Dataset items
------------------------------------

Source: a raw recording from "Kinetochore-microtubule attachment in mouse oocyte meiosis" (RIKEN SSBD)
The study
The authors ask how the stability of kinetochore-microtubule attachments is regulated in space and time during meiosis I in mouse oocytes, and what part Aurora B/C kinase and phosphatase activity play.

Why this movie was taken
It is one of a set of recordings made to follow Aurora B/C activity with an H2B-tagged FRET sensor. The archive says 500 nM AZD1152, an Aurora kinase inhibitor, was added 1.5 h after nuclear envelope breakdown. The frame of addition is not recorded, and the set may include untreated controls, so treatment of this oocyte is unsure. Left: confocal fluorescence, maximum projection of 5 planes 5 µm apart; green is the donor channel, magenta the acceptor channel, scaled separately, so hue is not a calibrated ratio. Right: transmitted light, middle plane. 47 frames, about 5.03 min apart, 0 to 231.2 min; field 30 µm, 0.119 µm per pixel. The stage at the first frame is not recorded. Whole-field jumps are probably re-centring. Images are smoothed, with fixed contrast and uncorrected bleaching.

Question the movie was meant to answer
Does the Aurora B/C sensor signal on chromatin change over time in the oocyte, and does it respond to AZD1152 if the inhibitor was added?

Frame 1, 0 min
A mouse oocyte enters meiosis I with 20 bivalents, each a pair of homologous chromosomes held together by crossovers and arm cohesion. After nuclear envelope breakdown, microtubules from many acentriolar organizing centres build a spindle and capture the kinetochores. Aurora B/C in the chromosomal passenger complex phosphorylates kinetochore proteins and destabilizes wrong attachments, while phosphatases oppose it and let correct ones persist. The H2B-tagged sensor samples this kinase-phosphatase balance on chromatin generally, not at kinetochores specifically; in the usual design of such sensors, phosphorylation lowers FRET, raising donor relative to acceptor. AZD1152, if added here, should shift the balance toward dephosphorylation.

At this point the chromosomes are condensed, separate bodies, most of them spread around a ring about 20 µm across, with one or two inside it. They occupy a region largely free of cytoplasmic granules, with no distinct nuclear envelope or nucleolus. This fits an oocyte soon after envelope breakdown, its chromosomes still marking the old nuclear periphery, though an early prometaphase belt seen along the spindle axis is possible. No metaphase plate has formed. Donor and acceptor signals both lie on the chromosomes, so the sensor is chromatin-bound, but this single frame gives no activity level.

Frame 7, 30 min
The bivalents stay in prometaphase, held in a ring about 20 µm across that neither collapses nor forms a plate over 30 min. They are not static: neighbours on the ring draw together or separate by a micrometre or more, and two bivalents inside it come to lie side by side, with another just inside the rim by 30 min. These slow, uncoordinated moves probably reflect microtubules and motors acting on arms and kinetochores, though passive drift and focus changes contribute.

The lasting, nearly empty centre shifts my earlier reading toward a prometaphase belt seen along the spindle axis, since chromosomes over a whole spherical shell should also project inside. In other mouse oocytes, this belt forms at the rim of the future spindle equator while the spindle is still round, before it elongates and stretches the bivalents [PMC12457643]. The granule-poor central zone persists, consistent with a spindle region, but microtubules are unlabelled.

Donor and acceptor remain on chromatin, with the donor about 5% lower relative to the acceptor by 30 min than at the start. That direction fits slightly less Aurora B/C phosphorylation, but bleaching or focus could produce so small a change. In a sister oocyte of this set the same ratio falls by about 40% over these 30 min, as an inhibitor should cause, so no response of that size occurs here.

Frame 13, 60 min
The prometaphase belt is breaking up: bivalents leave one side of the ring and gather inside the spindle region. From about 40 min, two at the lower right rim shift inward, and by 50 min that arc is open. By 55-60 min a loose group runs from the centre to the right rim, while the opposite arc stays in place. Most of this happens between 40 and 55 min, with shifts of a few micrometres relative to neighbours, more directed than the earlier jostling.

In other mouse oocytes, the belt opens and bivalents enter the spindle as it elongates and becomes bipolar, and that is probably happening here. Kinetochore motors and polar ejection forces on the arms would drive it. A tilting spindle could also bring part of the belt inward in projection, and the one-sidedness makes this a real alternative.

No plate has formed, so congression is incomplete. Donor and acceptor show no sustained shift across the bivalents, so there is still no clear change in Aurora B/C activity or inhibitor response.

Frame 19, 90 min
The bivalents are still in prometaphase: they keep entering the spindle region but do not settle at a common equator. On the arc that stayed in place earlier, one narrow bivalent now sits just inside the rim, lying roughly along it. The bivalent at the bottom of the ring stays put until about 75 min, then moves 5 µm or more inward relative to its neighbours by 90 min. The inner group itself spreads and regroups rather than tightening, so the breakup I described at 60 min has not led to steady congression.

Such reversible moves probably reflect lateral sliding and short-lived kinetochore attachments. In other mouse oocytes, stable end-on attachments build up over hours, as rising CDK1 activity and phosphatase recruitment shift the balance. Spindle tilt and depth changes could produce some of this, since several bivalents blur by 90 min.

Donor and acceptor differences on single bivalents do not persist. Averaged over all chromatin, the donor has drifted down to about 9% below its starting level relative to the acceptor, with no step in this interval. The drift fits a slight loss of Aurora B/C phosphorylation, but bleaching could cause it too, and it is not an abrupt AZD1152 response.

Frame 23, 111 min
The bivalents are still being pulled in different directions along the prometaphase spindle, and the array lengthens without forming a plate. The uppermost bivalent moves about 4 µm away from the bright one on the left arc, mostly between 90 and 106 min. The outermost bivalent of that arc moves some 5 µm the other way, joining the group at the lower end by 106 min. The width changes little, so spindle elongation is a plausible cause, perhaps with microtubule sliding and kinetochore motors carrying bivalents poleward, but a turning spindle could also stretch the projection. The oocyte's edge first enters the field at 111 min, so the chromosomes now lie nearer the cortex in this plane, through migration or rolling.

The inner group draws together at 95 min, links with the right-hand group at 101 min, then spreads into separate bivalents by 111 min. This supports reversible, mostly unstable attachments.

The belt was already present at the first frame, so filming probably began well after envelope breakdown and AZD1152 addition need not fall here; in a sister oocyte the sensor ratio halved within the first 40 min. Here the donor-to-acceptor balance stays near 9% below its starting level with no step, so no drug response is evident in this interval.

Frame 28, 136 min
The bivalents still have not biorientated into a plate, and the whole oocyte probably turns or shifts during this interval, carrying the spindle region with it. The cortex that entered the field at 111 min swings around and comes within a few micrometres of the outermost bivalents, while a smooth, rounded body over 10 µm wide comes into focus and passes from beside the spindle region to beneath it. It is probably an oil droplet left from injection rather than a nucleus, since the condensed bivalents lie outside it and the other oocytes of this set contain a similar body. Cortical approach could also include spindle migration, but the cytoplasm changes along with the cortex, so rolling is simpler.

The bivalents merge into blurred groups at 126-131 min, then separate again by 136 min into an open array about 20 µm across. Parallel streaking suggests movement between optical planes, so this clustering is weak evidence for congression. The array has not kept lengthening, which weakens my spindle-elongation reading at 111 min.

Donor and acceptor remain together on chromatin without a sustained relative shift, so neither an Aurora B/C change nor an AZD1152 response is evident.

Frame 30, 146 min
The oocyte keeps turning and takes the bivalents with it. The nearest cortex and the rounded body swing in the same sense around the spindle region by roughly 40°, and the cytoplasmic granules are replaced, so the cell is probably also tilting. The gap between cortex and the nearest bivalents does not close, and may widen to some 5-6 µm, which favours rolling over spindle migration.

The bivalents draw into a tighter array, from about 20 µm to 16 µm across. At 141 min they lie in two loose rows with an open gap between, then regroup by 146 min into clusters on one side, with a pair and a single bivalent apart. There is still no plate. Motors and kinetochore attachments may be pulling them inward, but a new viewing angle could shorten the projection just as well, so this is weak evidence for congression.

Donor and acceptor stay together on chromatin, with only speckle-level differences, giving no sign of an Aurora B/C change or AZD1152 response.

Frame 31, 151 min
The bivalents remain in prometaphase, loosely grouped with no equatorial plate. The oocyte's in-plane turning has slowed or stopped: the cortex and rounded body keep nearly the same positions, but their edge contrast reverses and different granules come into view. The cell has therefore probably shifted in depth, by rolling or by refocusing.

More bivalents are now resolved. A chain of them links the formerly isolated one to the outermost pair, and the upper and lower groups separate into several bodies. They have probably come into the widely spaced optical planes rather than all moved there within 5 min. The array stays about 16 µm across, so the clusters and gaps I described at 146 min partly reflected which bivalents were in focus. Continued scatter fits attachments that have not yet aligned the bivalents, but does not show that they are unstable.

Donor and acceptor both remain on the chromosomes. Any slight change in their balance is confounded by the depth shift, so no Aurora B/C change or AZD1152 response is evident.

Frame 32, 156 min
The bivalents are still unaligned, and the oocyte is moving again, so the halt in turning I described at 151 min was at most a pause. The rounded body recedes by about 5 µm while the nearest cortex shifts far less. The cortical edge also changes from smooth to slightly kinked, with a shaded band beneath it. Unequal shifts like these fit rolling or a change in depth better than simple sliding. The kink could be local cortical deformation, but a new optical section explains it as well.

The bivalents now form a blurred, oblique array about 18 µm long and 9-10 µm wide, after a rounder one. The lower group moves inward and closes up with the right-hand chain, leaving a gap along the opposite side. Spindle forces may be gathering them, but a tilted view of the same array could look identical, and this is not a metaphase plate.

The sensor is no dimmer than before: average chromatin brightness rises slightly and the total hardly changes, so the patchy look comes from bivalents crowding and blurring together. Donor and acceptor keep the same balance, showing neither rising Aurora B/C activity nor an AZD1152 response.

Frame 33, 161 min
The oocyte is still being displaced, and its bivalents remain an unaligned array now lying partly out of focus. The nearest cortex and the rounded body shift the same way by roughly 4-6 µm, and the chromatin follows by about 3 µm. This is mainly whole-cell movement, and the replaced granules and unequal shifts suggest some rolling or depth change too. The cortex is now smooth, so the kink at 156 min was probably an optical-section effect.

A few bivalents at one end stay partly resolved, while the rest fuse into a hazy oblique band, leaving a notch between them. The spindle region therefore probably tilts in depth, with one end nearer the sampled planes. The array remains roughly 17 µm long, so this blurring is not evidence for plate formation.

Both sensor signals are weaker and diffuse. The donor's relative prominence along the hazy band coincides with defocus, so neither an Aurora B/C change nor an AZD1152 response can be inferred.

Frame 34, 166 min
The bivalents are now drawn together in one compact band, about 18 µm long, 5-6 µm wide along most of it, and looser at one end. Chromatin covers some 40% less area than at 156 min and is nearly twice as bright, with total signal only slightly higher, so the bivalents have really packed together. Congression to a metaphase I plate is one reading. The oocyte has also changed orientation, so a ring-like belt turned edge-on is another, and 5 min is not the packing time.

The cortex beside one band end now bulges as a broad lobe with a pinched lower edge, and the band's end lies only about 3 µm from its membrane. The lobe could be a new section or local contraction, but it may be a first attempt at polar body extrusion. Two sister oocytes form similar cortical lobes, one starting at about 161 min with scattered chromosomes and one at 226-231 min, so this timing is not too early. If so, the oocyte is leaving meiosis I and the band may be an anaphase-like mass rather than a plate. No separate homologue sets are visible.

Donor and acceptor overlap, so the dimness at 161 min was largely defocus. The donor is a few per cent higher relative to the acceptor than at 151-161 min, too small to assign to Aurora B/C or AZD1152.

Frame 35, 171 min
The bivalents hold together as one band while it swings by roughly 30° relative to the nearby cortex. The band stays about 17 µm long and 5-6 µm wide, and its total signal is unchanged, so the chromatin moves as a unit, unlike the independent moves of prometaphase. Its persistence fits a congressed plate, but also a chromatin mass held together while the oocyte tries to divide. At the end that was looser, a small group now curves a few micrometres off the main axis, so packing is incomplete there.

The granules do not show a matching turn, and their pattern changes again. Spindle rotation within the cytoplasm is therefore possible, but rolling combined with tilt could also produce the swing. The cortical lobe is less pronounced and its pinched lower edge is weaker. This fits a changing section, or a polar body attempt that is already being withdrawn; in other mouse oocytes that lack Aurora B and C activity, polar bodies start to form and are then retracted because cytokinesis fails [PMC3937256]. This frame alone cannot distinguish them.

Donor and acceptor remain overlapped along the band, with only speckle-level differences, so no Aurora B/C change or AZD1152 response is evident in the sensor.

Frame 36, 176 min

------------------------------------

# [Instructions for the task]
Above are some records; copy exactly the lines from the one with "Frame 32, 156 min" through the one with "Frame 34, 166 min", both included, and no others.

# [Solution]
Frame 32, 156 min
The bivalents are still unaligned, and the oocyte is moving again, so the halt in turning I described at 151 min was at most a pause. The rounded body recedes by about 5 µm while the nearest cortex shifts far less. The cortical edge also changes from smooth to slightly kinked, with a shaded band beneath it. Unequal shifts like these fit rolling or a change in depth better than simple sliding. The kink could be local cortical deformation, but a new optical section explains it as well.

The bivalents now form a blurred, oblique array about 18 µm long and 9-10 µm wide, after a rounder one. The lower group moves inward and closes up with the right-hand chain, leaving a gap along the opposite side. Spindle forces may be gathering them, but a tilted view of the same array could look identical, and this is not a metaphase plate.

The sensor is no dimmer than before: average chromatin brightness rises slightly and the total hardly changes, so the patchy look comes from bivalents crowding and blurring together. Donor and acceptor keep the same balance, showing neither rising Aurora B/C activity nor an AZD1152 response.

Frame 33, 161 min
The oocyte is still being displaced, and its bivalents remain an unaligned array now lying partly out of focus. The nearest cortex and the rounded body shift the same way by roughly 4-6 µm, and the chromatin follows by about 3 µm. This is mainly whole-cell movement, and the replaced granules and unequal shifts suggest some rolling or depth change too. The cortex is now smooth, so the kink at 156 min was probably an optical-section effect.

A few bivalents at one end stay partly resolved, while the rest fuse into a hazy oblique band, leaving a notch between them. The spindle region therefore probably tilts in depth, with one end nearer the sampled planes. The array remains roughly 17 µm long, so this blurring is not evidence for plate formation.

Both sensor signals are weaker and diffuse. The donor's relative prominence along the hazy band coincides with defocus, so neither an Aurora B/C change nor an AZD1152 response can be inferred.

Frame 34, 166 min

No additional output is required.